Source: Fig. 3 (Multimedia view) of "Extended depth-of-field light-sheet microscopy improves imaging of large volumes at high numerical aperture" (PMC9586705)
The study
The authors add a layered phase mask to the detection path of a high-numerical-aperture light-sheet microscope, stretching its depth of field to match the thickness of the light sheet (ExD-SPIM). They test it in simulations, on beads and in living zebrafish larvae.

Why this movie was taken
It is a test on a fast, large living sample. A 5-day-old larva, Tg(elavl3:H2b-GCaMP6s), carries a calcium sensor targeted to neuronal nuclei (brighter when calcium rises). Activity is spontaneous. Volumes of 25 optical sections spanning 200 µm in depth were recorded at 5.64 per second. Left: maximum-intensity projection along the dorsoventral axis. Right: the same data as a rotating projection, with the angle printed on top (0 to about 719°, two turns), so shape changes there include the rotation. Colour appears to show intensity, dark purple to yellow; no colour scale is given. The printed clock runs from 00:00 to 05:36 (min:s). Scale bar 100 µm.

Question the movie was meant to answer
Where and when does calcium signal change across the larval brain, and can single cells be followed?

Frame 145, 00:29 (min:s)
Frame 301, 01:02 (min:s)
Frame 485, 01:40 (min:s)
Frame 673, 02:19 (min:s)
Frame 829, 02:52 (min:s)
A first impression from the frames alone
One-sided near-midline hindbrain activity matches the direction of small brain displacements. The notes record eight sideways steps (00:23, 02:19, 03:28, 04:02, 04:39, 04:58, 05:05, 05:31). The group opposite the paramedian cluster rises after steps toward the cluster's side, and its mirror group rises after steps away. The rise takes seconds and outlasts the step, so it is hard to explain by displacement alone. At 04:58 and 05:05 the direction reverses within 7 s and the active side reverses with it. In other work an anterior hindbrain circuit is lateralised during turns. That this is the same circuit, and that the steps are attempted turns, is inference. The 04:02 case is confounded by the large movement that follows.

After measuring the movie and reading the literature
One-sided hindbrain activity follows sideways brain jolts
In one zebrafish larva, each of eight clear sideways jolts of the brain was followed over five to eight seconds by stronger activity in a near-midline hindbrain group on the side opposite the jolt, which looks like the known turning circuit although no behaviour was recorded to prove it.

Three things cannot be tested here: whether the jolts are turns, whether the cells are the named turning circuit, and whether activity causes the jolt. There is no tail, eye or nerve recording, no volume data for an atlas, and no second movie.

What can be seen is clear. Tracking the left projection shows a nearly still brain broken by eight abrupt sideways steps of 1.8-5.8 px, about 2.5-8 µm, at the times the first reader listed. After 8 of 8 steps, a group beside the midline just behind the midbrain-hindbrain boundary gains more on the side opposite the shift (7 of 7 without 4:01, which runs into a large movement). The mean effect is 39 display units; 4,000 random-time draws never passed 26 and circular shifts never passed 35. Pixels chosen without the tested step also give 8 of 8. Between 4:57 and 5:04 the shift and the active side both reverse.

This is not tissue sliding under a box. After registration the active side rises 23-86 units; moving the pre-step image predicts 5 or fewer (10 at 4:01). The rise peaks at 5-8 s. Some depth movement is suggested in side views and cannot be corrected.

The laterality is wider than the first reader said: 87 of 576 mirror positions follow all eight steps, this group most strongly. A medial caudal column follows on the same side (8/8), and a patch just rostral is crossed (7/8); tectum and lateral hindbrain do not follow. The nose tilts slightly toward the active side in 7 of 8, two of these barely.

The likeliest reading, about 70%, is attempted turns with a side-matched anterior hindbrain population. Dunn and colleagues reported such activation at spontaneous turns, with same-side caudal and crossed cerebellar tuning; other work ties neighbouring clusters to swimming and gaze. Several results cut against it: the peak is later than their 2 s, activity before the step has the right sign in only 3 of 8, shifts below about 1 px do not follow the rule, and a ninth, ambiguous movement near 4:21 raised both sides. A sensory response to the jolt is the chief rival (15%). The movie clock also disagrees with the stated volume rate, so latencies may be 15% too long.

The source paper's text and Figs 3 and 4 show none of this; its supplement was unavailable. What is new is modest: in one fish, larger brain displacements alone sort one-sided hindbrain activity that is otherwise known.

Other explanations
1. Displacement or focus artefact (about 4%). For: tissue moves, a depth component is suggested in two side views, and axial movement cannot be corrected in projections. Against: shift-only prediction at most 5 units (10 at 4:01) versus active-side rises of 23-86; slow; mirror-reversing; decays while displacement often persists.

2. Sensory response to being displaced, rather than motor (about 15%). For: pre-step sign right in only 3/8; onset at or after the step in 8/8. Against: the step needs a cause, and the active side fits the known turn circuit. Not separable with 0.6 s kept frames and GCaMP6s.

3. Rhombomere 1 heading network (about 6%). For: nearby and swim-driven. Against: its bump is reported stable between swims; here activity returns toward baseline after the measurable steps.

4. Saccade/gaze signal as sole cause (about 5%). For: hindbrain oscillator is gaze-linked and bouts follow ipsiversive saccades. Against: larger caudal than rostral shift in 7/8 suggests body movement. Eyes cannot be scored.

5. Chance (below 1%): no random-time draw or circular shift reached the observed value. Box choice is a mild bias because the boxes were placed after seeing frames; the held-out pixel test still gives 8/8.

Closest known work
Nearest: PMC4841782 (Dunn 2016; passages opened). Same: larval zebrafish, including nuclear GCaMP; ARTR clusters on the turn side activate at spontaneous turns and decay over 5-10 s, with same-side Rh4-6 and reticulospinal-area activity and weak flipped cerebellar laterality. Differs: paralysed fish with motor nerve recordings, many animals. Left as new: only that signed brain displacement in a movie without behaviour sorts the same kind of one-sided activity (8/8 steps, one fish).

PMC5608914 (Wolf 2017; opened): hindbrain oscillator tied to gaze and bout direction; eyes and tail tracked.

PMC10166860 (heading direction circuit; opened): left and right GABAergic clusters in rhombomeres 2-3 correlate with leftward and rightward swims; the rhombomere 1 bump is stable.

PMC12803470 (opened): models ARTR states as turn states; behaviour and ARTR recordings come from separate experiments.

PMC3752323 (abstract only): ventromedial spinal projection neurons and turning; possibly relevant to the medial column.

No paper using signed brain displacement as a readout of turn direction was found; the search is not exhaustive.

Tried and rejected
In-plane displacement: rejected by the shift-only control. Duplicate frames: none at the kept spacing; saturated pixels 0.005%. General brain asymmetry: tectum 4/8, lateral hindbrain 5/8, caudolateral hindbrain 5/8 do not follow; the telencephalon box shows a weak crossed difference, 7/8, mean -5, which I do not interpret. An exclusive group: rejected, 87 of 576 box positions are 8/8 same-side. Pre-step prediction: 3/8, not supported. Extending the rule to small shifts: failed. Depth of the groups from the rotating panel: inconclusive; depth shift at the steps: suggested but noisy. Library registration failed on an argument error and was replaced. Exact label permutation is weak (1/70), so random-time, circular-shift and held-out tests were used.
....
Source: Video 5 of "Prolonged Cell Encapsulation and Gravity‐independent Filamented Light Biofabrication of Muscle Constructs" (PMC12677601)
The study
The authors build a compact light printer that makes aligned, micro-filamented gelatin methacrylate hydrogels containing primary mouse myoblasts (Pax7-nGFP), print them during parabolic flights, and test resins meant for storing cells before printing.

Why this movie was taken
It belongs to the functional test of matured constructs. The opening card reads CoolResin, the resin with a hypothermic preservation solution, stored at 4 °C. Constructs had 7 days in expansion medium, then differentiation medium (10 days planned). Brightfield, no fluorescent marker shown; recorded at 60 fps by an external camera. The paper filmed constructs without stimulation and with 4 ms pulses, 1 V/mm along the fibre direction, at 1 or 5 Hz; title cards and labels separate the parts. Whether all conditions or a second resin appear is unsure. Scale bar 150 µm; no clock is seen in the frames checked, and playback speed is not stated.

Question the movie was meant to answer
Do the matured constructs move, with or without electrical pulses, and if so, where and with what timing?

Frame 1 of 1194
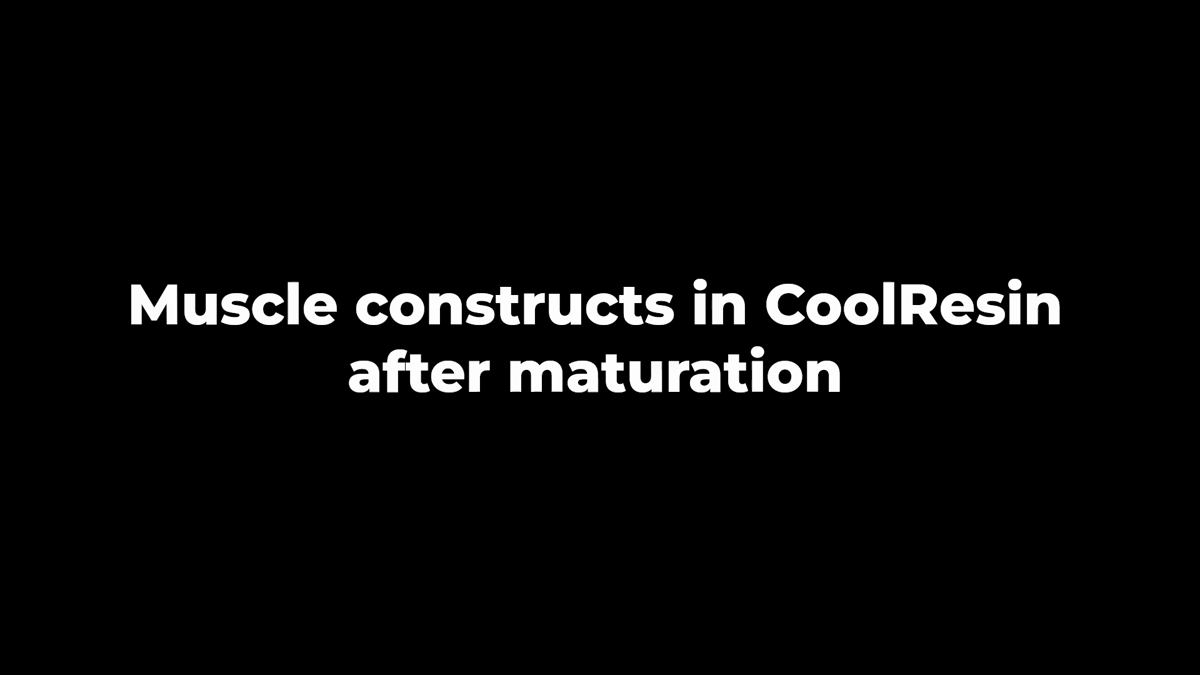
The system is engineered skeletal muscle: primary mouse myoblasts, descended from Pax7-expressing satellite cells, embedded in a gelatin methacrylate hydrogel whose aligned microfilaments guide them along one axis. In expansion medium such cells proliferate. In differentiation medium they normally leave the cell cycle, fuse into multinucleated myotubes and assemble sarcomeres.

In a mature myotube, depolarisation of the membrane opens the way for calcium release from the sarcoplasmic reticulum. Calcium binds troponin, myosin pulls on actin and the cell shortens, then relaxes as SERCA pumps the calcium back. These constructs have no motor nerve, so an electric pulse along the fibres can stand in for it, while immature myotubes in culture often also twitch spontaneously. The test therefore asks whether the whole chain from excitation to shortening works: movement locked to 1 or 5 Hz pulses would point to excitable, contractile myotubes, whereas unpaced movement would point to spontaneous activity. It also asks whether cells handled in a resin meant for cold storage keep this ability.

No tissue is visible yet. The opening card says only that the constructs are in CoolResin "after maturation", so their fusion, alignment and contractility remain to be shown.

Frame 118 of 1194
....
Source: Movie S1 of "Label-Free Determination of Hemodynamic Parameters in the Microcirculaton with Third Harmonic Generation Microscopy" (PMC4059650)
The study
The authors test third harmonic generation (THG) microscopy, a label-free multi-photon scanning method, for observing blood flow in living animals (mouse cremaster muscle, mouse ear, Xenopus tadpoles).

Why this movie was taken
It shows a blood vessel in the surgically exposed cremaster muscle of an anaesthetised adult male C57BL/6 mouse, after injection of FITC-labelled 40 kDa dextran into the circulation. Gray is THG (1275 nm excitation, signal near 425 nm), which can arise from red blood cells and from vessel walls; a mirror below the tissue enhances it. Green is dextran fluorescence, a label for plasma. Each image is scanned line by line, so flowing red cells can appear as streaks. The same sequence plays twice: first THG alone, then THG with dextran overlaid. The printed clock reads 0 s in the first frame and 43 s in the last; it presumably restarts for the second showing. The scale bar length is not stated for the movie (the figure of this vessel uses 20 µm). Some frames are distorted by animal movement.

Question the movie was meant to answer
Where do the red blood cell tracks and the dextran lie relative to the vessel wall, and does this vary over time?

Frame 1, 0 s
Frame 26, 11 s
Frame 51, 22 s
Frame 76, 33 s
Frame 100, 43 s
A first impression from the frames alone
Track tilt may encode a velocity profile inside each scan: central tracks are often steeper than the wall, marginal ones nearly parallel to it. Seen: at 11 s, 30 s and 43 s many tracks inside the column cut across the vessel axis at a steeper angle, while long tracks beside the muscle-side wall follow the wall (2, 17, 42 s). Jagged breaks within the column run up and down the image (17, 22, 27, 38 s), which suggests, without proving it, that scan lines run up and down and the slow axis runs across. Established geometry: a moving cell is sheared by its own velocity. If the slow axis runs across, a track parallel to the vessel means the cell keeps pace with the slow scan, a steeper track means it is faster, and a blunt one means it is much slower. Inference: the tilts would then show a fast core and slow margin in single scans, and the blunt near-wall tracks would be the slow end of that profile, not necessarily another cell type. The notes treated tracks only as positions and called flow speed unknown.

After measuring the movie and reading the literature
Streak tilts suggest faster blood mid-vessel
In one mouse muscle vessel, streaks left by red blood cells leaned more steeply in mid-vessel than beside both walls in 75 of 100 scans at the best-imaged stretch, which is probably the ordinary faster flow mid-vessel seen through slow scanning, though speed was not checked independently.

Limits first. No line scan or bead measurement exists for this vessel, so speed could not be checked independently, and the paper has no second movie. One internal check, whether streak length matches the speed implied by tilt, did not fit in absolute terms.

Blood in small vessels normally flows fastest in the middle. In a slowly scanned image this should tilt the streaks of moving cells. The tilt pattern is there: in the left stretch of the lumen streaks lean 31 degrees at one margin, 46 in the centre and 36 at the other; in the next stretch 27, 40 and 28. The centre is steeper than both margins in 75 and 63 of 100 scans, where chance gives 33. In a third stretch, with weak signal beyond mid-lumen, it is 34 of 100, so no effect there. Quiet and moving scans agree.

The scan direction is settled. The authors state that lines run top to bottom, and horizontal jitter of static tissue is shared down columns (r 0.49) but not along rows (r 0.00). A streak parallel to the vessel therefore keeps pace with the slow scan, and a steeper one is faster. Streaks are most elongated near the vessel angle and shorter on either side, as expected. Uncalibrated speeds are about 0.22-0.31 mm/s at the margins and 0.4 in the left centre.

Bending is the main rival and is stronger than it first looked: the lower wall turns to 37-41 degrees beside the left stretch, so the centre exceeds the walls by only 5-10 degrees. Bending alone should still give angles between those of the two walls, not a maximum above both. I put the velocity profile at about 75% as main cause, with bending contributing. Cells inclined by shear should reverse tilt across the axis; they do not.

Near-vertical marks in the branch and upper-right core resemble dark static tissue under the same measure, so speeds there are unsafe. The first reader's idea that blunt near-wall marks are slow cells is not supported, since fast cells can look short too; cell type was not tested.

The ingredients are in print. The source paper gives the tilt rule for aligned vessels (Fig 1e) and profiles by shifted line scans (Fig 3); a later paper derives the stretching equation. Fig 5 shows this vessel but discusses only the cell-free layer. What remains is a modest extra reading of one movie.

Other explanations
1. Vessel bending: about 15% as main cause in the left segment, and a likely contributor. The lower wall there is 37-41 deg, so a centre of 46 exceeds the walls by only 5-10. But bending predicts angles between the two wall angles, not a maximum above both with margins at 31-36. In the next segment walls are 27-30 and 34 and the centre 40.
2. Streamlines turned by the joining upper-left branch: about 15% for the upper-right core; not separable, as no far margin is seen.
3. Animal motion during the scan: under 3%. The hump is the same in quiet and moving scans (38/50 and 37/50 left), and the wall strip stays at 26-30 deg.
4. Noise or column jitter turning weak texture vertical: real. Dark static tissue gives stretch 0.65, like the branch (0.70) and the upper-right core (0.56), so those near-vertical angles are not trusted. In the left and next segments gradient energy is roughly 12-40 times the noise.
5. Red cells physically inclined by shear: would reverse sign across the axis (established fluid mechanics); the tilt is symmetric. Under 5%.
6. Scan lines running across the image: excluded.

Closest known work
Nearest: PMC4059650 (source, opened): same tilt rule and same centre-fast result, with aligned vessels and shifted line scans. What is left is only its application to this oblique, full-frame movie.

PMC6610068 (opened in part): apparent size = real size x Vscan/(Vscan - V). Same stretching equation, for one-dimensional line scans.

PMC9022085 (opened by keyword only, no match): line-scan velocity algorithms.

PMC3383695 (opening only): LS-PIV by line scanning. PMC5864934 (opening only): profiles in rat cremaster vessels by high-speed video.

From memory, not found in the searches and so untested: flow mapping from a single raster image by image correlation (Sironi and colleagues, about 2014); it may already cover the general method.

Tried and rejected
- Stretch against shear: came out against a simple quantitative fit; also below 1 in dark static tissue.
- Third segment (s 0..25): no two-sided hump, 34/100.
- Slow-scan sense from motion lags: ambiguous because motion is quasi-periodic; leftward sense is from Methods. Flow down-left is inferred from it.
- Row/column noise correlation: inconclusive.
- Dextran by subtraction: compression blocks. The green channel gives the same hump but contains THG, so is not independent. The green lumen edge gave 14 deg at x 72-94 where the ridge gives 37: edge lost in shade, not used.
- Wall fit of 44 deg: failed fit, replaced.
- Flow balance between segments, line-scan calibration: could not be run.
....
Please return only the lines above, starting at the line that has "Frame 301, 01:02 (min:s)" and ending at the line that has "Frame 829, 02:52 (min:s)", keeping both and leaving each one unchanged.

Frame 301, 01:02 (min:s)
Frame 485, 01:40 (min:s)
Frame 673, 02:19 (min:s)
Frame 829, 02:52 (min:s)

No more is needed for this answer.